Sniff.  I was working on a scene a moment ago.  A character died in Fairlawn (what do you expect in a book about funeral homes?) and I got all choked up.  Really.  Now, if I can only get ahold of myself . . .


Thanks, Doni, for the suggestion to do the Theyn Chronicles!  I had almost forgotten about these books because they were my very first adult novels.  
You may have heard my little speech about how I became a novelist–the gist of it is, “by accident.” Actually, it’d be more correct to say, “By Providence.” 
You see, I never intended to write novels.  In 1983 I started writing articles and other nonfiction pieces, and after in 1988 I had begun to write children’s picture books.  I also wrote some nonfiction books, then I thought I’d try my hand at fiction for middle graders.  After writing two or three series of those, one of my editors said, “Why don’t you try adult novels?”  And I said, “Okay.” 
The conversation literally went like this:  “Adult novels?  Okay.  What kind?” 
Editor:  “Well, historical seems to be selling well.” 
Angie:  “Okay–what time period?” 
Editor:  “Well . . . Gilbert Morris has the Civil War all sewn up. And Janette Oake is doing those prairie books . . . and the Thoenes are covering Israel . . .” 
Angie:  “Ooooh–is anyone doing medieval times?  Lords, ladies, all that?  That might be fun.” 
Editor:  “Go for it.” 
(Well, that’s paraphrased, but that’s the gist.) 
So I agreed to write three historical novels set in medieval times.  And I didn’t know a thing about medieval times, but soon discovered that it’s not for no reason they are known as the Dark Ages. People couldn’t read and write. Paganism was rampant, and often mixed in with the Catholic faith. And the Catholic faith was pretty much all there was–no four spiritual laws yet, you see, no Martin Luther.  No evangelicalism. 
Hmmm.  How does one write a novel–for the evangelical market– about such dark times?  
And that became my challenge.  A pretty big one, as I soon discovered. 
Tomorrow:  How the specific ideas germinated for Afton of Margate Castle, The Troubadour’s Quest, and Ingram of the Irish. 


  1. Doni Brinkman

    Angie – it was a first for both of us I guess. 🙂 Your first adult novels and my first Angela Hunt books! You won me over with your very first adult trilogy.

  2. Deborah

    yay i loved these books too. i thought they were very edgy for Christian fiction in the early 90s especially the first book.

  3. CrownLaidDown

    Ooh, some new books for me to discover! I’m so excited!!

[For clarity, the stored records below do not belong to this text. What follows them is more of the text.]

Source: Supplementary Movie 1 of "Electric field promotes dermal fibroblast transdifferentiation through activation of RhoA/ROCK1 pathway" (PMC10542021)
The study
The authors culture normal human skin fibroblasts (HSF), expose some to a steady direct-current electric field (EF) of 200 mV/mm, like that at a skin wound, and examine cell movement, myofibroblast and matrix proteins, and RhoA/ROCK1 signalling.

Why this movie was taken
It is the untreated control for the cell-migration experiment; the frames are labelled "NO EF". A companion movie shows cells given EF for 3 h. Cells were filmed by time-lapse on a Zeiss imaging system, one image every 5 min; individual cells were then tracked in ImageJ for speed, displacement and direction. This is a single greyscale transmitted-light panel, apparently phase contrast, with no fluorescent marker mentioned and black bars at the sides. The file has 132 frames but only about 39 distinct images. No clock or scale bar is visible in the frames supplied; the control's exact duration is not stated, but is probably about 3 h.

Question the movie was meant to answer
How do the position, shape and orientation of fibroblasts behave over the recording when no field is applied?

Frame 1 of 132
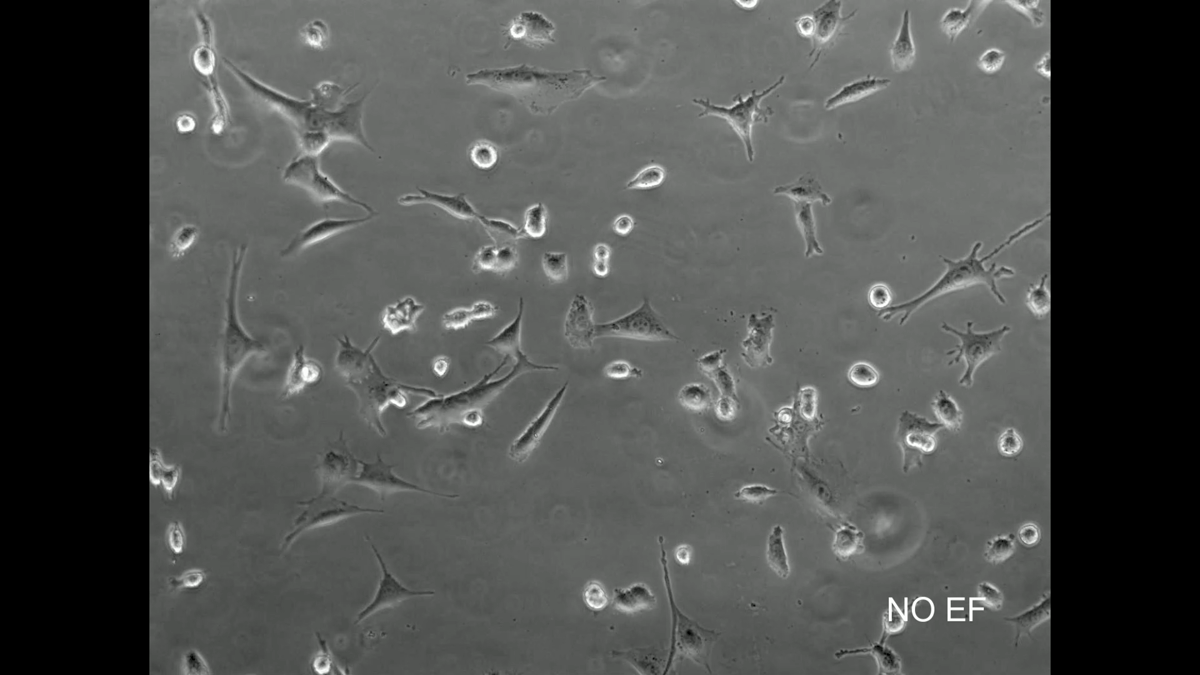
These are human skin fibroblasts, the dermal cells that crawl into wounds and rebuild matrix, plated sparsely enough that most have open substrate around them. A fibroblast moves by polymerising actin to push out a leading edge, gripping the substrate through integrin adhesions, and pulling its rear forward with actomyosin contraction, which RhoA and ROCK promote. Intact skin holds a voltage across the epidermis, and a wound short-circuits it, giving cells a lateral field that may bias this cycle. This control asks what the cells do without that cue: any polarity must come from the cell itself, its neighbours or the substrate.

At the start the population is mixed. Well-spread cells lie flat and phase-dark, some as spindles with two opposed ends, others stellate with several competing protrusions, and a few with a broad, thin lamella. Their long axes point many ways, with no obvious common alignment. Several touch through slender processes, so contact could steer them locally. Many others are round and phase-bright, meaning tall and weakly spread; they are probably still attaching, in mitosis, or dying. Some bright pairs could be dividing cells, but one frame cannot separate these possibilities or show which way any cell is travelling.

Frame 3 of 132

    As for the Fairlawn death, can’t you bring them back like in those soap operas??? Perhaps a Lazarus come forth moment??? Hee hee 🙂 It could happen, ya know 🙂

    I do love the characters you are creating in Fairlawn. I’d hate to see any of them go.

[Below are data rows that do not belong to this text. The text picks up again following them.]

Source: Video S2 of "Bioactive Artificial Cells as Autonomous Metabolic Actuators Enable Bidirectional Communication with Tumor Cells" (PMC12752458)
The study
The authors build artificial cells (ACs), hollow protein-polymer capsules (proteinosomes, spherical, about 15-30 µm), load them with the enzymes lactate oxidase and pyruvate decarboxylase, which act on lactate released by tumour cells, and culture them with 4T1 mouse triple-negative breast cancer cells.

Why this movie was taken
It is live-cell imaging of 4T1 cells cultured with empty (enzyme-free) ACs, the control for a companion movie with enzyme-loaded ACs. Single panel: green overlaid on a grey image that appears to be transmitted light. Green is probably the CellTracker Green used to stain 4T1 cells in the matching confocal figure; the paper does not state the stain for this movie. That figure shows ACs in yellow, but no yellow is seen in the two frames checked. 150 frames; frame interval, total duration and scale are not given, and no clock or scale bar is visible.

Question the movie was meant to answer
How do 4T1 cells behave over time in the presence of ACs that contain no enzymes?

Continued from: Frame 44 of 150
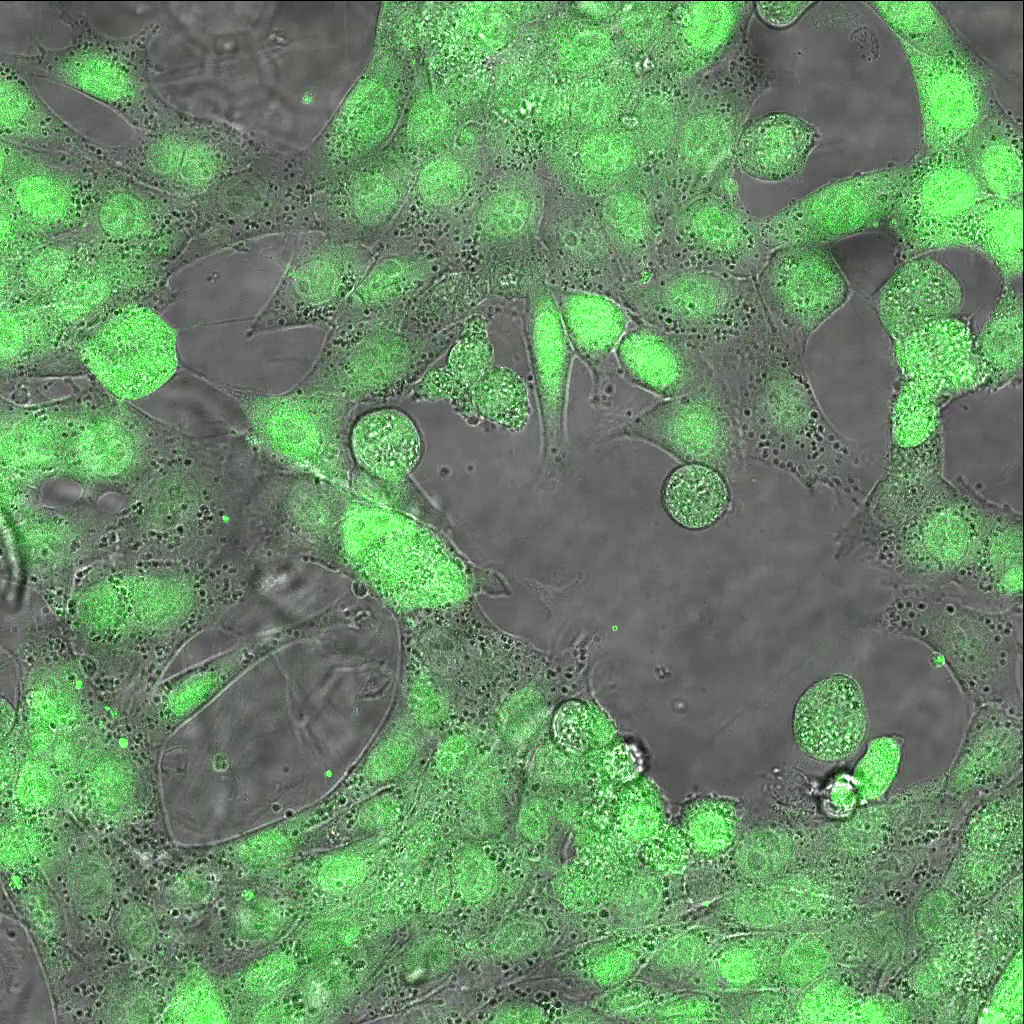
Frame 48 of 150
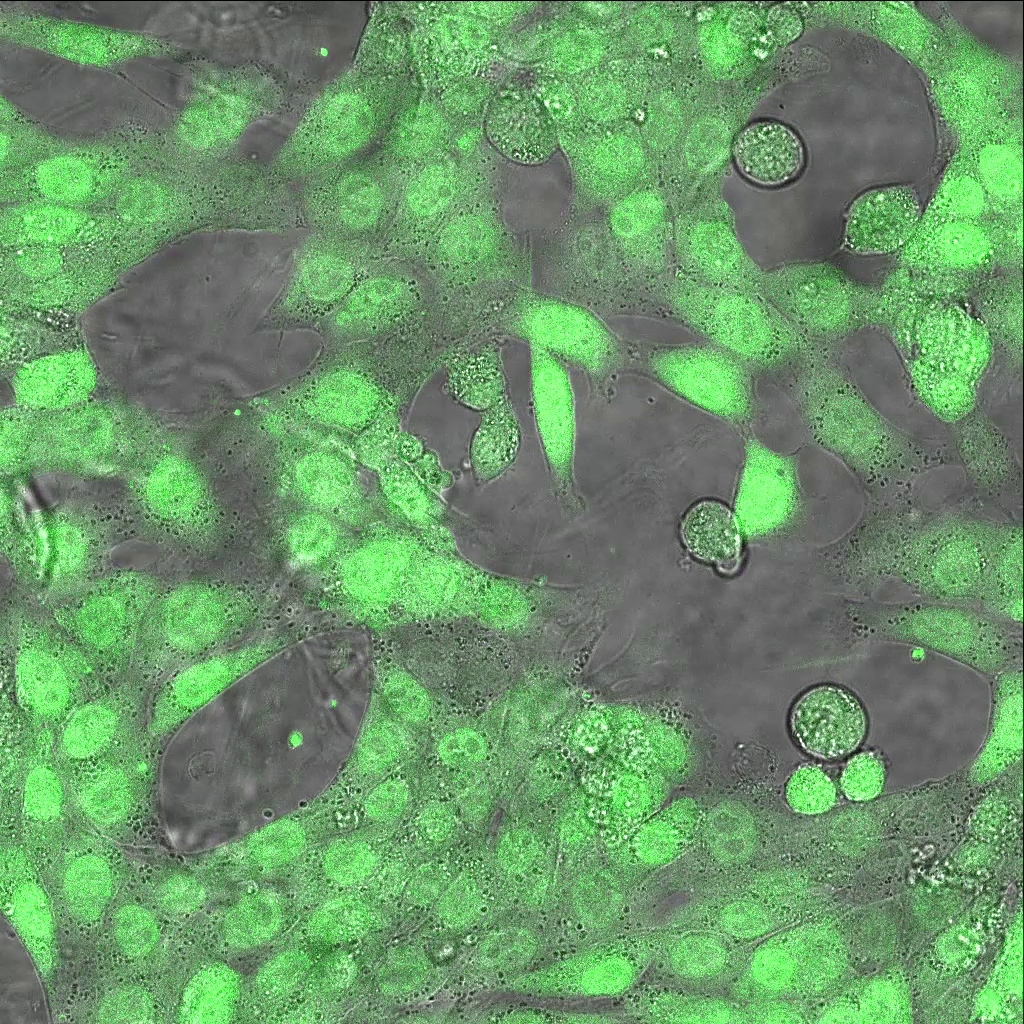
Division continues to turn over the 4T1 sheet, and several rounded cells declare their fate. The polygonal cell at left rounds by frame 45, becomes lobed and blebbing at 46, then smooths and re-spreads, supporting mitosis, although its second daughter is hard to follow. The pocket's left-margin sphere gives way to smaller beaded bodies at frame 46 that flatten along the margin, also fitting division.

At far right, the round cell above the bright mass erupts into lobes that withdraw by frame 47; kept label and reattachment favour blebbing cytokinesis over death. On the lower band, the site that collapsed earlier holds granular, well-labelled cells from frame 46, so blebbing division now fits it better than apoptosis, though one cell could still have been lost there. Both lower-right daughters become smooth, well-labelled spheres, though neither has spread.

New rounding follows. The spindle-shaped cell beside those daughters becomes a large sphere by frame 45 and holds. A cell bridging two gaps at upper right contracts within the last step, while the cell beside it is already a sphere. The sphere in the central gap holds until frame 48, then blebs, perhaps starting division. A fresh beaded cluster near the lower-right edge could be death or division.

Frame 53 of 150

    Have a wonderful weekend, Angie. Enjoy those lavender socks!

  4. Ruth

    I absolutely LOVE the Theyn Chronicles…they were my first Angie Hunt books too. 🙂

  5. Anonymous

    Unlike the others, I read the Theyn Chronicles after I had read all of the more recent novels. It was fun going back in time, and the series was so well researched and written. What a wonderful “happenstance” for us that you had that conversation with your editor. Although, I expect, this light would not have been kept under a bushel for long in ANY case! Clyde

  6. Kathy

    I have to write those touching scenes when I’m alone. My kids think I’m crazy enough but if they saw me with tears streaming down my face typing away, well, they’d know for sure.

  7. The Koala Bear Writer

    Loved the Theyn chronicles, when I found them a few years back… I’m a history buff (did a few medieval courses in university) and would love to write in that time period myself (someday when I can do all the research required!). Definately a fascinating time in history.